This is a guest blog post written by Katie Freeman, MD and Natalie Ronshaugen, MD of Nebraska Medicine. You can learn more about Nebraska Medicine here.
Women of all ages can experience the long-term health benefits of exercise. Because of their unique physiology however, female athletes can be at risk for certain sports injuries or conditions. Here are some common health concerns female athletes may encounter during different life stages.
CHILDREN, UP TO 12 YEARS
Most commonly, young girls get overuse injuries particularly along growth plates. Avoidance of early sports specialization can be helpful to avoid these injuries. A general rule of thumb: a child should not participate in more hours of organized sports per week than they are years old. For example, a 6-year-old girl should play no more than 6 hours of organized sports per week. A child with pain that is not improving with rest and ice, or who is limping or unable to walk should be seen by her doctor.

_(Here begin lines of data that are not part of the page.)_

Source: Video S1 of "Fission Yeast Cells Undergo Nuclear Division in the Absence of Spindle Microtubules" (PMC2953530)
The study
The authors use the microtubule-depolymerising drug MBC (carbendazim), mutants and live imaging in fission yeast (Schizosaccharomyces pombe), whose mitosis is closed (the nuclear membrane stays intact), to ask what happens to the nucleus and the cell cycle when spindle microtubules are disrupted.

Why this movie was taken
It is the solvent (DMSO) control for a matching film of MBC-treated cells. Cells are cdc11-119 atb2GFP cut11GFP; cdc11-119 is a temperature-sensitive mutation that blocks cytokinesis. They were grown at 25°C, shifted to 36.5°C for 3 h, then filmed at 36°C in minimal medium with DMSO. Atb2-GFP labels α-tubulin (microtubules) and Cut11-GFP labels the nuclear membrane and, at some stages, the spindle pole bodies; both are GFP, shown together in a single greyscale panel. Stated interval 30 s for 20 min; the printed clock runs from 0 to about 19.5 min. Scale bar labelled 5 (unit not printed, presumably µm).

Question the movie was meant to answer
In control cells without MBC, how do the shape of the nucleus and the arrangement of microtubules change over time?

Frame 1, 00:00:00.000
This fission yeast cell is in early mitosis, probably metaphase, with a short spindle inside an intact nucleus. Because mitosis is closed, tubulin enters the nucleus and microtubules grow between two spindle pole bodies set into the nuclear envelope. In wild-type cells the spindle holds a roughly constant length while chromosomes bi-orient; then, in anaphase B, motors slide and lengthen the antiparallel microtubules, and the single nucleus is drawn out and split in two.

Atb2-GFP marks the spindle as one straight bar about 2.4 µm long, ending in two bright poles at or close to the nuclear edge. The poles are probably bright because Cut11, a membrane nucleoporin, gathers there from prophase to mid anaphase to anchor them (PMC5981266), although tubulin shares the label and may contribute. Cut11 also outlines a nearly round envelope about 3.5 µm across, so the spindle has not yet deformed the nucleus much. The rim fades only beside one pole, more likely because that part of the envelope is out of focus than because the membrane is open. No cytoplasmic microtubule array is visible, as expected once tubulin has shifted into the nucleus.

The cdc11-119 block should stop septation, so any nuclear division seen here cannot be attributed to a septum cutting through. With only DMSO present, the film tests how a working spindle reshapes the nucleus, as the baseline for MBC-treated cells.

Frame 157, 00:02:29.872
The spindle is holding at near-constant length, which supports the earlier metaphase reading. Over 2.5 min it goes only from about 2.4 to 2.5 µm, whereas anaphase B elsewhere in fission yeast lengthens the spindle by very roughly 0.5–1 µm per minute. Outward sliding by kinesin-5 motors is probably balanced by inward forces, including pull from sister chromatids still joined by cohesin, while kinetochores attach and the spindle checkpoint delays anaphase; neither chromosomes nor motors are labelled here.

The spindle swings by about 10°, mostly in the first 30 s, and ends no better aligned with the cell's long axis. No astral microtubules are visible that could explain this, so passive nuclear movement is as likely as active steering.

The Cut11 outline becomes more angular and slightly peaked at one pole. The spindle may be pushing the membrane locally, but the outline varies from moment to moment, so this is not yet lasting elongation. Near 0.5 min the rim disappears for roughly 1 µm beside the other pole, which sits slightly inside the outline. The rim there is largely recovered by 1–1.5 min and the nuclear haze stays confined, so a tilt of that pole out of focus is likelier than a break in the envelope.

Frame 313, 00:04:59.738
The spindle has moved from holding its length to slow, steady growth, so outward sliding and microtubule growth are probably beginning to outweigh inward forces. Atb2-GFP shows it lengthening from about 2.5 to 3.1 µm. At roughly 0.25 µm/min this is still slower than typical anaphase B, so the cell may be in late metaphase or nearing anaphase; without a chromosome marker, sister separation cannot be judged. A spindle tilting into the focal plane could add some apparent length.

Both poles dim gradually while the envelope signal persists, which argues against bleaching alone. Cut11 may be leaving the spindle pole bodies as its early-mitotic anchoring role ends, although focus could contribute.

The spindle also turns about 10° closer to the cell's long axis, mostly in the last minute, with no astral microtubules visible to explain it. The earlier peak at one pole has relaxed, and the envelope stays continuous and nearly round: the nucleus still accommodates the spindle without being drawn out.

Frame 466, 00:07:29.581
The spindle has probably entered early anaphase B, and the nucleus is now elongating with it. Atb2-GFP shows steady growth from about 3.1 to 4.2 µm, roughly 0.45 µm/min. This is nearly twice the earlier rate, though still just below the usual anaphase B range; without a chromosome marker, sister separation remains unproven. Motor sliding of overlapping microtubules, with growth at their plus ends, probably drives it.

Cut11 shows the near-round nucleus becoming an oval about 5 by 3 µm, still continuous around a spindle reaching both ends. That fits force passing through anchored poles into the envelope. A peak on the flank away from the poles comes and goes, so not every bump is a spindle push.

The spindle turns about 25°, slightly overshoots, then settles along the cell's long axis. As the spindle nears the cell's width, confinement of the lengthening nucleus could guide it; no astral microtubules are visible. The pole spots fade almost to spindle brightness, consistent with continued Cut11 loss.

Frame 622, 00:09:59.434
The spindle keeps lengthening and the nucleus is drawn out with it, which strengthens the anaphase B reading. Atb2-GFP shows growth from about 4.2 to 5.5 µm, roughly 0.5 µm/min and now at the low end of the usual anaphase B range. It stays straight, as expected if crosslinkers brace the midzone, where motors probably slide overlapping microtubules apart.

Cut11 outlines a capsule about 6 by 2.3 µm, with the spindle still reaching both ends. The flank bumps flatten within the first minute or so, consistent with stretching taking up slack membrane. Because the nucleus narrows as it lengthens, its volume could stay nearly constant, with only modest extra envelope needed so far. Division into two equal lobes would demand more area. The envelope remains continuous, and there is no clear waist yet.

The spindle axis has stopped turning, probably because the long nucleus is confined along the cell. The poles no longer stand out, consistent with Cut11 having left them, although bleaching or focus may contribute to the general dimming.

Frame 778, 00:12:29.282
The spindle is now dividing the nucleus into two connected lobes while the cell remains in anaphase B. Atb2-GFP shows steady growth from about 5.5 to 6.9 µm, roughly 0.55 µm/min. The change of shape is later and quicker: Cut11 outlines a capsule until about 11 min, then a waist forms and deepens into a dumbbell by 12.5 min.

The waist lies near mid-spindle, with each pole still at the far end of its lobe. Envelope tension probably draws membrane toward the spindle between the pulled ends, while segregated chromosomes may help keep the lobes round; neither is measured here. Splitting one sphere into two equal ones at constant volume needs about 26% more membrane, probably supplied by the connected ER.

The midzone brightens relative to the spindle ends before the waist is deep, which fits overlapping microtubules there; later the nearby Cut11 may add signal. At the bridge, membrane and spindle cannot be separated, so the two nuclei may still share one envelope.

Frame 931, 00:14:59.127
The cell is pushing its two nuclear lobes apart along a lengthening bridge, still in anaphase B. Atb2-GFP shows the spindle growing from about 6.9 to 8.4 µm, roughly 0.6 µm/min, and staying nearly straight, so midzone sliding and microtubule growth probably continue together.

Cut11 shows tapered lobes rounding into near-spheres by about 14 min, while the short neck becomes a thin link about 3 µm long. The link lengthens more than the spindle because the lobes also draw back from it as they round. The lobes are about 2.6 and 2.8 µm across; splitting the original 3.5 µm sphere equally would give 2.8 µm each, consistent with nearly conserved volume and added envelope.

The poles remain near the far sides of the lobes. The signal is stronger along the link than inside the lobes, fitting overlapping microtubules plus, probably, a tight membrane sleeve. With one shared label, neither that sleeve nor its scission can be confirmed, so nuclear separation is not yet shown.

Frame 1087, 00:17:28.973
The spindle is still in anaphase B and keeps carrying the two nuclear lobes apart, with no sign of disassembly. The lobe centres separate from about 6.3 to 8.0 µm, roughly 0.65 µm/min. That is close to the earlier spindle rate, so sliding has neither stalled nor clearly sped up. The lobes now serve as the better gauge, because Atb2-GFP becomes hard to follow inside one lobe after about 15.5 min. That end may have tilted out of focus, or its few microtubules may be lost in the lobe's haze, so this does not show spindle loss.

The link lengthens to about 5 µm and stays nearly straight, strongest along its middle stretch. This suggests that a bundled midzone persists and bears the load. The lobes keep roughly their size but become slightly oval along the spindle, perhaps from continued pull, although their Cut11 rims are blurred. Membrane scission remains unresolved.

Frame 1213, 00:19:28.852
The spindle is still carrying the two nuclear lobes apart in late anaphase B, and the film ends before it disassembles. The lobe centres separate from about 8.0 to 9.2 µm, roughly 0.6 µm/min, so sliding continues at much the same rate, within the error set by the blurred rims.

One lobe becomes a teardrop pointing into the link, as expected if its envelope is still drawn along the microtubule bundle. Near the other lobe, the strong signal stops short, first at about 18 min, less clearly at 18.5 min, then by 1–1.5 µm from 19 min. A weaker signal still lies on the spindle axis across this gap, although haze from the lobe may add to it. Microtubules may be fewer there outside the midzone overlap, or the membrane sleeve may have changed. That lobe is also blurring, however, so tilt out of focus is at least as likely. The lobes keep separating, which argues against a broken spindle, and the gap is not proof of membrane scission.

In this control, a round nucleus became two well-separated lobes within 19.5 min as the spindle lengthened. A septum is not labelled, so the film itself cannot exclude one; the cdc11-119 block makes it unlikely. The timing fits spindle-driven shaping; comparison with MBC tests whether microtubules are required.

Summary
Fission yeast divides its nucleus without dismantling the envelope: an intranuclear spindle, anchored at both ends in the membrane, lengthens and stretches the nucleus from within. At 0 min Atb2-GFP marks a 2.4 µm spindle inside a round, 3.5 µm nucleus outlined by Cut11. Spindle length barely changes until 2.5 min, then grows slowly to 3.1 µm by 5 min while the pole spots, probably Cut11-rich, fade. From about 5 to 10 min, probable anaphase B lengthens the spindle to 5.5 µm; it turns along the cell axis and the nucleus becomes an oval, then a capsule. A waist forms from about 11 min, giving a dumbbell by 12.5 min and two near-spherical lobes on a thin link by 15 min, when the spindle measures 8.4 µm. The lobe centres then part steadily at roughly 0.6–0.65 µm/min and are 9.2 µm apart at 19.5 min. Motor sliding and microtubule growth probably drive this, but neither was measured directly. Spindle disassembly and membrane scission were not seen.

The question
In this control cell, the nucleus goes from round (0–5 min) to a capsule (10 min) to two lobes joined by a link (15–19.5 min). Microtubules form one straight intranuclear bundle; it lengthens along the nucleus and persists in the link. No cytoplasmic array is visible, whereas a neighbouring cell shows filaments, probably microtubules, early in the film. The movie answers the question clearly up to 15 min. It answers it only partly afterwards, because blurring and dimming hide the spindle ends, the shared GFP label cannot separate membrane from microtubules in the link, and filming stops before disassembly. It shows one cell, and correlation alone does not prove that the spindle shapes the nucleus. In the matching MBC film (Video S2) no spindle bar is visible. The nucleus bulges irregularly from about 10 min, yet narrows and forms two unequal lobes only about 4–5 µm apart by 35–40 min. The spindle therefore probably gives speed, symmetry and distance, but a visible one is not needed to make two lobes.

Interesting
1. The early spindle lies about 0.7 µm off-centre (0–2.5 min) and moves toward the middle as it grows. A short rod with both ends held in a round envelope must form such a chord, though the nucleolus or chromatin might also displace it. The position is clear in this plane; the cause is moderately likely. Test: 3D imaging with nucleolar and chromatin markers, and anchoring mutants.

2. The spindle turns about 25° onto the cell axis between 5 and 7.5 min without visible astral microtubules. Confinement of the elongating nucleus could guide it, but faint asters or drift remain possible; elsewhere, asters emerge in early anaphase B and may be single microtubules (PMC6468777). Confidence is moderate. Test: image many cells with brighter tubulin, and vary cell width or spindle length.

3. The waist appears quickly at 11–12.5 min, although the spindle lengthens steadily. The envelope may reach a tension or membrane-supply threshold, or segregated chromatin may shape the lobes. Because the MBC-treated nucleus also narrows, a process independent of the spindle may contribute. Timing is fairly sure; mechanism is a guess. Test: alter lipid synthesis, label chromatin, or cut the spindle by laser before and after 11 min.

ADOLESCENTS, 12 – 20 YEARS
- Concussions – If a child sustains a concussion, they need to be seen by medical professional (athletic trainer or physician) to be evaluated. Many concussions do not need to be seen in the emergency room unless they are have weakness in her their arms or legs, pain along their spine, vomiting, or becoming difficult to arouse. If a parent has any other concerns, err on the side of caution and contact a medical professional or go to the ER. Most concussions heal on their own, but many kids need assistance in school while they heal. A child should not return to sports until they have been evaluated by a medical professional, are symptom free and have completed a return to play protocol
- RED-S – This is the age that Relative Energy Deficiency in Sports starts to develop for many female athletes. Periods are often irregular for the first 1-2 years for girls, but if they continue to be irregular or a girl has not started her period by age 15 years, she should be evaluated. Recurrent injuries, particularly stress fractures should also raise suspicion for possible energy deficit. Promoting a positive body image is important to help prevent intentional energy deficiency
- ACL Tears – These generally cause pain and significant knee swelling after a twisting or tackle injury. If an ACL tear is suspected, please see a physician. ACL tears generally require surgical repair, especially in this age group
- Patellofemoral Pain – Chronic pain in the front part of the knee without swelling or known injury. Core strength is paramount to improve this pain. Pain that is not improving or causing an athlete to limp, should be evaluated
ADULTS, 20 – 50 YEARS
- Tendinopathy – Overuse injuries from doing the same repetitive activity can irritate your tendons and cause pain. Relative rest and ice can generally relieve this type of injury. If pain persists, physical therapy and sometimes some tendon procedures can be helpful
- Relative Energy Deficiency remains an issue at this age
OLDER ADULTS, 50+ YEARS
Remember that an unused joint becomes a stiff joint, so as long as you can comfortably stay active, you should!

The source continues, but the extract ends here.